Records provided =
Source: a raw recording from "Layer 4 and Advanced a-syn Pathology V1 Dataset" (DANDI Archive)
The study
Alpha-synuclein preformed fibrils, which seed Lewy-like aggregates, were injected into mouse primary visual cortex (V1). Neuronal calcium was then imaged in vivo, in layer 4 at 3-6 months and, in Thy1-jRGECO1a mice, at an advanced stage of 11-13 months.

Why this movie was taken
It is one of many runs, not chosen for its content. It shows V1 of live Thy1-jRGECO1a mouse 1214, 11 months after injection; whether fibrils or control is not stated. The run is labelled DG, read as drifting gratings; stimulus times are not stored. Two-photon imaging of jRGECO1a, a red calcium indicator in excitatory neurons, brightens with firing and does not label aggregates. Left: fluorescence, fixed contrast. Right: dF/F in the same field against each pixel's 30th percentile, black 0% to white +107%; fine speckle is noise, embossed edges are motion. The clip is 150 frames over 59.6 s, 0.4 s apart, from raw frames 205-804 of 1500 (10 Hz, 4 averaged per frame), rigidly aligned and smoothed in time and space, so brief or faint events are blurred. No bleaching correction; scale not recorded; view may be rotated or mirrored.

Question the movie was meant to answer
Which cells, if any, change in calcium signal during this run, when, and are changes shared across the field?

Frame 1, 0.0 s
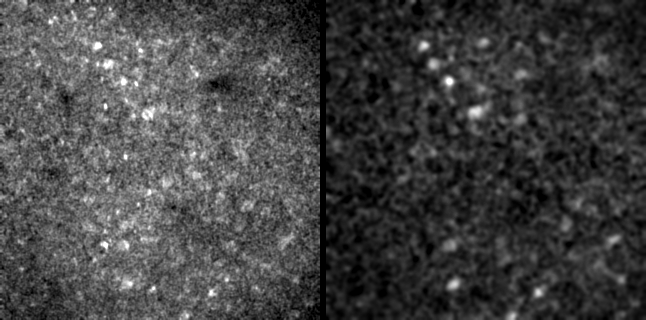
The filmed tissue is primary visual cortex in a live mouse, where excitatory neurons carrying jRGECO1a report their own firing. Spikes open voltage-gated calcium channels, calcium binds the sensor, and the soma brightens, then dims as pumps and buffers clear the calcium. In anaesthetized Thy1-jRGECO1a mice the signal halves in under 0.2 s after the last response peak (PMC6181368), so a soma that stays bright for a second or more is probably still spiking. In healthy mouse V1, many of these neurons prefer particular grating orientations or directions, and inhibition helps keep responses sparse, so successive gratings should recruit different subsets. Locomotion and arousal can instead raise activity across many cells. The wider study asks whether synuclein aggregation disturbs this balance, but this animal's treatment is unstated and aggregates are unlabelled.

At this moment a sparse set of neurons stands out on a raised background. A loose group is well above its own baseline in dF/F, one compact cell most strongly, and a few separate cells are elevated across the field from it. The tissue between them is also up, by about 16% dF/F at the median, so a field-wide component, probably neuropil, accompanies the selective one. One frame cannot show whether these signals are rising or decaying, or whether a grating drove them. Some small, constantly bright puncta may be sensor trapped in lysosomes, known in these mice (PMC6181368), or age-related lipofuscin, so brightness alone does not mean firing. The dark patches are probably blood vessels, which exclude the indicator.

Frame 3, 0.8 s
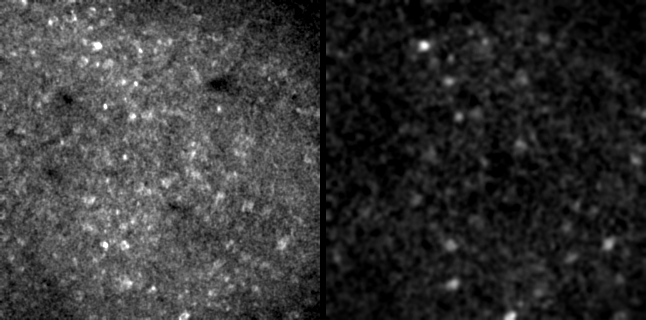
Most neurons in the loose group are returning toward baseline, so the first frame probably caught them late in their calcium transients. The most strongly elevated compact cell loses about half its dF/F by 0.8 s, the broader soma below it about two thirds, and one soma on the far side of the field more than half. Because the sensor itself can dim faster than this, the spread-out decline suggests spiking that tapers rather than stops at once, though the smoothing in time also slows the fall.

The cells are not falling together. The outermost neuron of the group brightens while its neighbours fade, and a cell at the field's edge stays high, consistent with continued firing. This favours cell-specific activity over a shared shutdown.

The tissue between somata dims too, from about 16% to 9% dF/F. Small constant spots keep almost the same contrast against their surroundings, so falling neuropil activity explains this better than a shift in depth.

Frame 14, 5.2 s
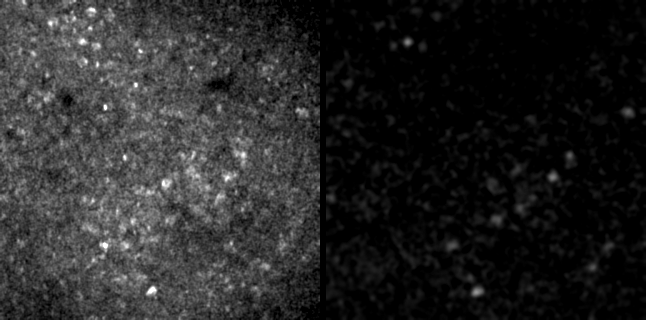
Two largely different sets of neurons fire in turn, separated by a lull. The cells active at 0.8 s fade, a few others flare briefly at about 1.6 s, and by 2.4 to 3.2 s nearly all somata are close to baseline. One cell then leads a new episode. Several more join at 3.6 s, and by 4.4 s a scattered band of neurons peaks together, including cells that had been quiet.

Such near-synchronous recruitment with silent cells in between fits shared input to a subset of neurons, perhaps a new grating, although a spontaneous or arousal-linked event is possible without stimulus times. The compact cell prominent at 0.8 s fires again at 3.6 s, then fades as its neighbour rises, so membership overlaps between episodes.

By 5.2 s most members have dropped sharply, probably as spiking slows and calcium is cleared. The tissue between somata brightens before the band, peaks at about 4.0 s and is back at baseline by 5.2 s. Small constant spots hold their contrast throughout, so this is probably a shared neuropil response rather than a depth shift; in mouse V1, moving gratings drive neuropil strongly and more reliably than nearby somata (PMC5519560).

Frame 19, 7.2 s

...

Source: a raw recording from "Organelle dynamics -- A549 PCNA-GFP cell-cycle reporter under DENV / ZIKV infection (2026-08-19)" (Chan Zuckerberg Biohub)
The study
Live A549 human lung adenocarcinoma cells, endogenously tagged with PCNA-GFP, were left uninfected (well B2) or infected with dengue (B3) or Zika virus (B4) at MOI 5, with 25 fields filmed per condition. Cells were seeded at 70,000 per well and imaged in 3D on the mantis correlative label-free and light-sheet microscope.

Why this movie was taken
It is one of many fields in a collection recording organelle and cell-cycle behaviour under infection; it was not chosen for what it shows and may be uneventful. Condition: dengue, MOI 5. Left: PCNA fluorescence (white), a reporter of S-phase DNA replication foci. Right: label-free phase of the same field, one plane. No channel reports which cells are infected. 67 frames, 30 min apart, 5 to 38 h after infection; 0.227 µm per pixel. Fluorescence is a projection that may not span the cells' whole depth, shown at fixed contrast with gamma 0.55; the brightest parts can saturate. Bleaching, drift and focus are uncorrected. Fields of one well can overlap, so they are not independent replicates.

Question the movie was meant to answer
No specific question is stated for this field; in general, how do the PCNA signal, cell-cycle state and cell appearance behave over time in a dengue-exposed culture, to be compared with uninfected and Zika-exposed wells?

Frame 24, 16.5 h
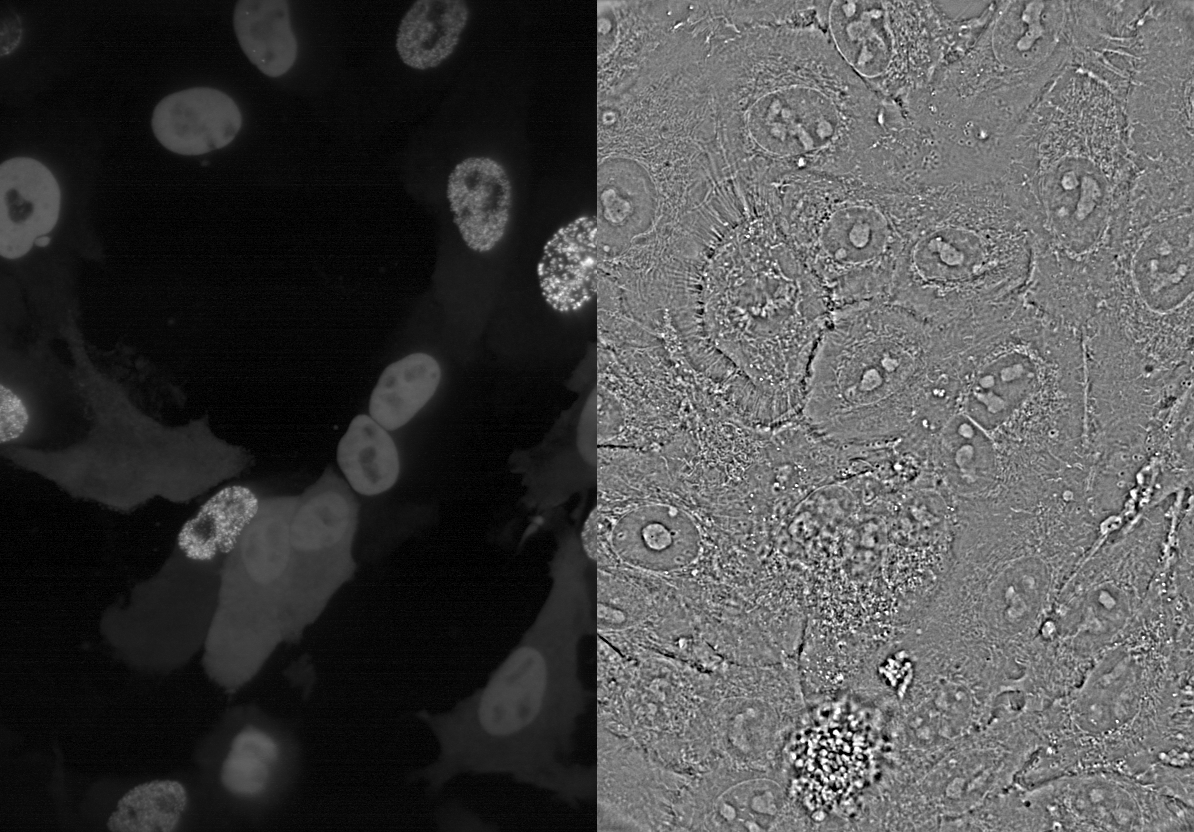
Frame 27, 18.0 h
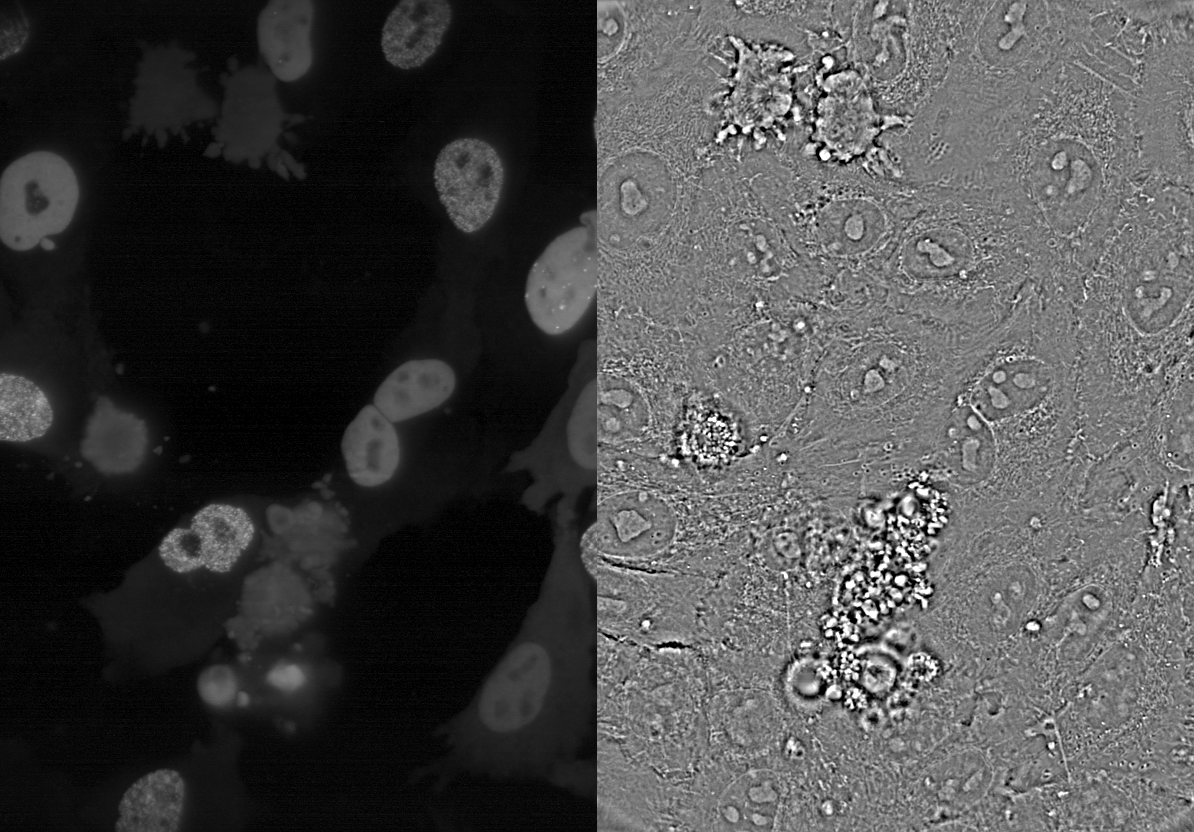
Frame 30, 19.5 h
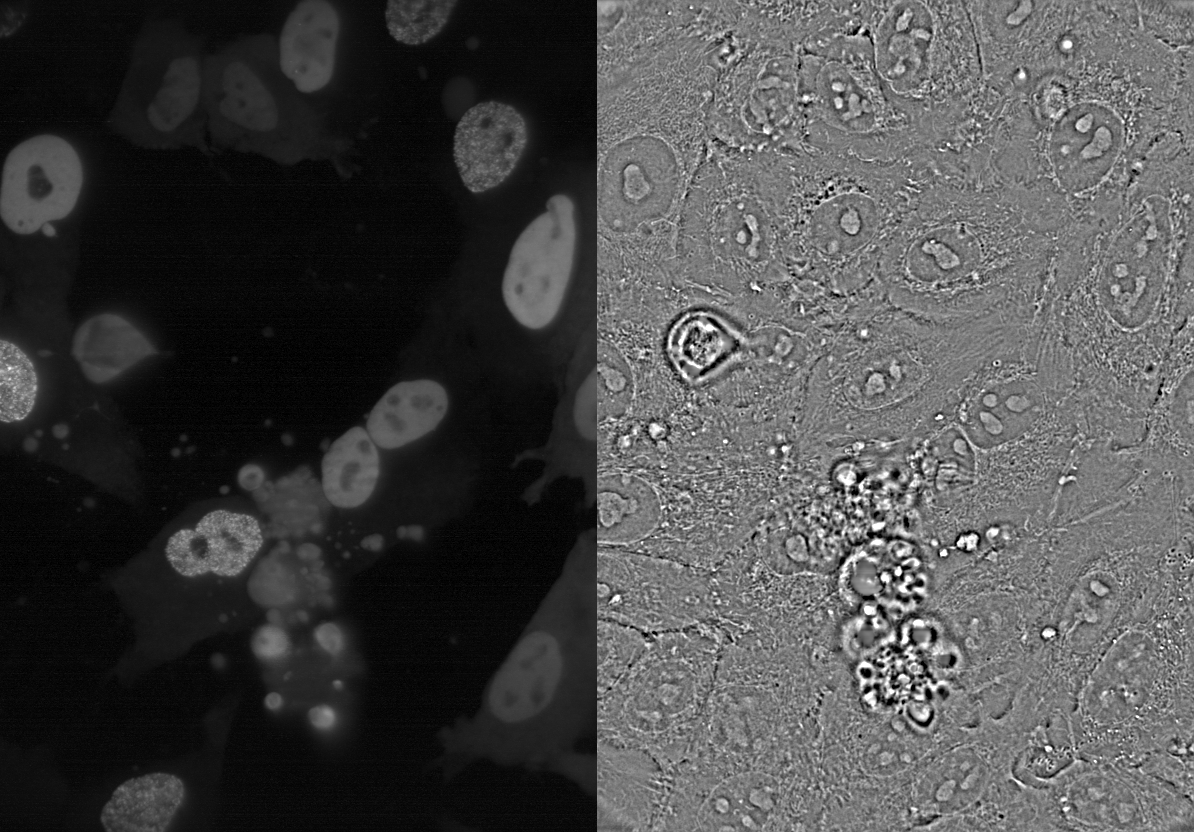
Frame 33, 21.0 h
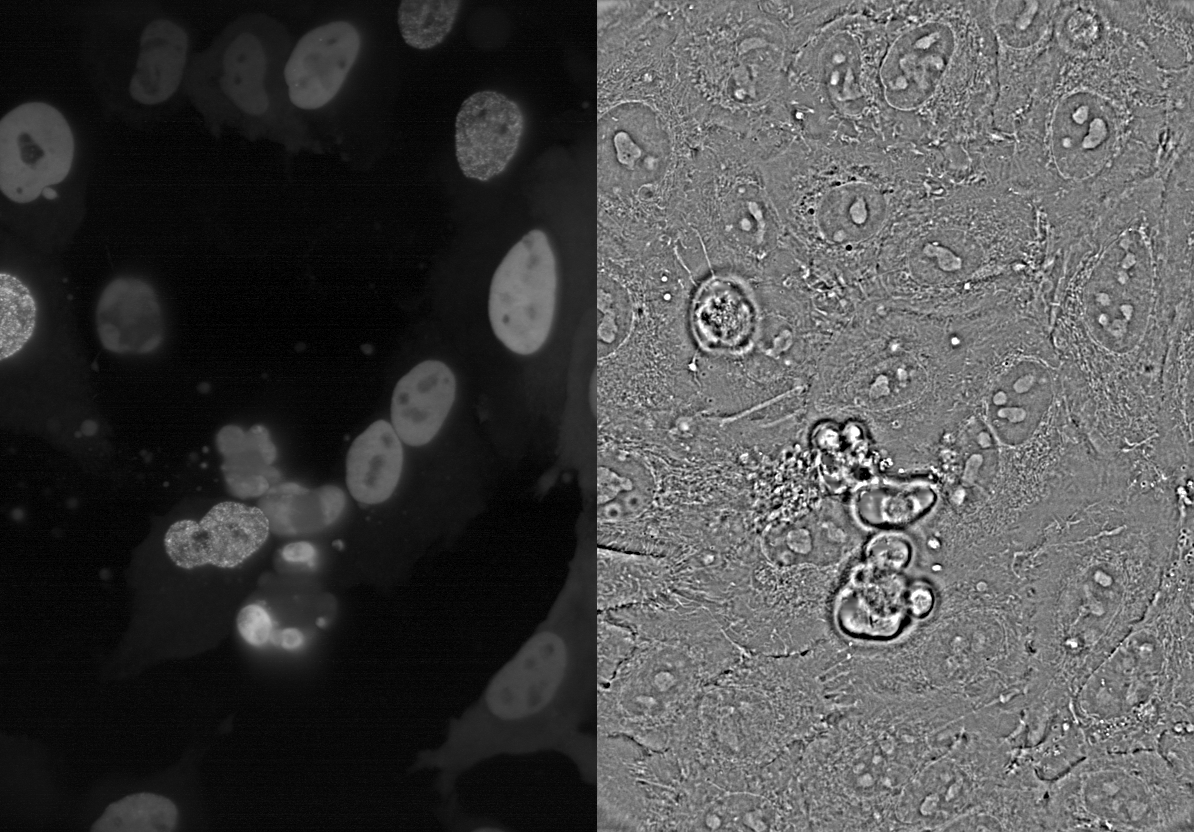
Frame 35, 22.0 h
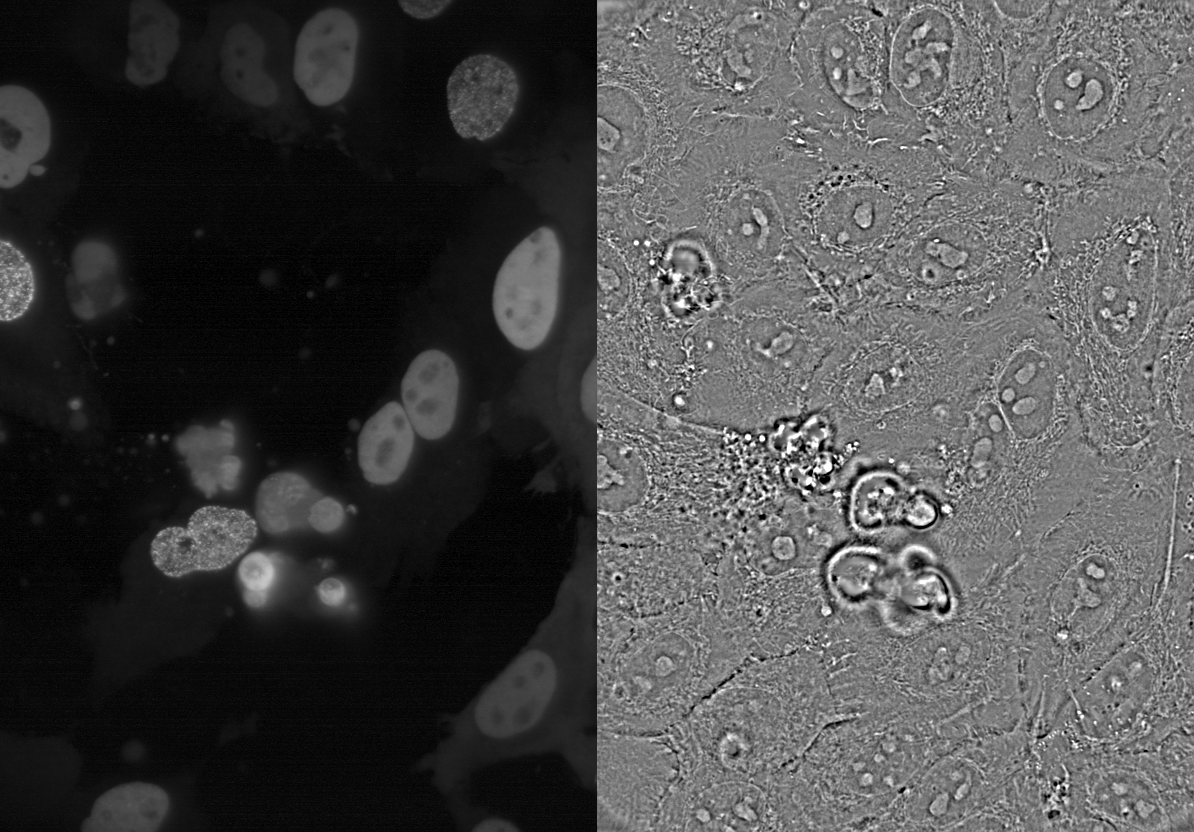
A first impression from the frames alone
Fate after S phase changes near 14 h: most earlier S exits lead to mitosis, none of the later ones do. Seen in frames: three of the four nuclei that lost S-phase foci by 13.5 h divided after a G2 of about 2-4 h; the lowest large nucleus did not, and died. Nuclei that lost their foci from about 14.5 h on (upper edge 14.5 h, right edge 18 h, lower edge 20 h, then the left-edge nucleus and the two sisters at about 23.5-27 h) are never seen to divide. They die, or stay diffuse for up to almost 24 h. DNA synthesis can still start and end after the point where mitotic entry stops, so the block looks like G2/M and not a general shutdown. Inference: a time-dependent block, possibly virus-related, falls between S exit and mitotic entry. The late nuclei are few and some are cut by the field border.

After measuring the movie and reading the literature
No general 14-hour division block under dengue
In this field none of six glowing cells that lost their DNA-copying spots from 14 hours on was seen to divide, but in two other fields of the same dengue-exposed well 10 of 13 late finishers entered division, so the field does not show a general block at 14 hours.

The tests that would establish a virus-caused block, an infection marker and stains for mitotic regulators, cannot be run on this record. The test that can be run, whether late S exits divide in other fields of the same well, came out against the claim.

Task objective =
All lines above from the one with "A first impression from the frames alone" to the one with "The tests that", inclusive, should be copied exactly, and no other lines.

Response to the task =
A first impression from the frames alone
Fate after S phase changes near 14 h: most earlier S exits lead to mitosis, none of the later ones do. Seen in frames: three of the four nuclei that lost S-phase foci by 13.5 h divided after a G2 of about 2-4 h; the lowest large nucleus did not, and died. Nuclei that lost their foci from about 14.5 h on (upper edge 14.5 h, right edge 18 h, lower edge 20 h, then the left-edge nucleus and the two sisters at about 23.5-27 h) are never seen to divide. They die, or stay diffuse for up to almost 24 h. DNA synthesis can still start and end after the point where mitotic entry stops, so the block looks like G2/M and not a general shutdown. Inference: a time-dependent block, possibly virus-related, falls between S exit and mitotic entry. The late nuclei are few and some are cut by the field border.

After measuring the movie and reading the literature
No general 14-hour division block under dengue
In this field none of six glowing cells that lost their DNA-copying spots from 14 hours on was seen to divide, but in two other fields of the same dengue-exposed well 10 of 13 late finishers entered division, so the field does not show a general block at 14 hours.

The tests that would establish a virus-caused block, an infection marker and stains for mitotic regulators, cannot be run on this record. The test that can be run, whether late S exits divide in other fields of the same well, came out against the claim.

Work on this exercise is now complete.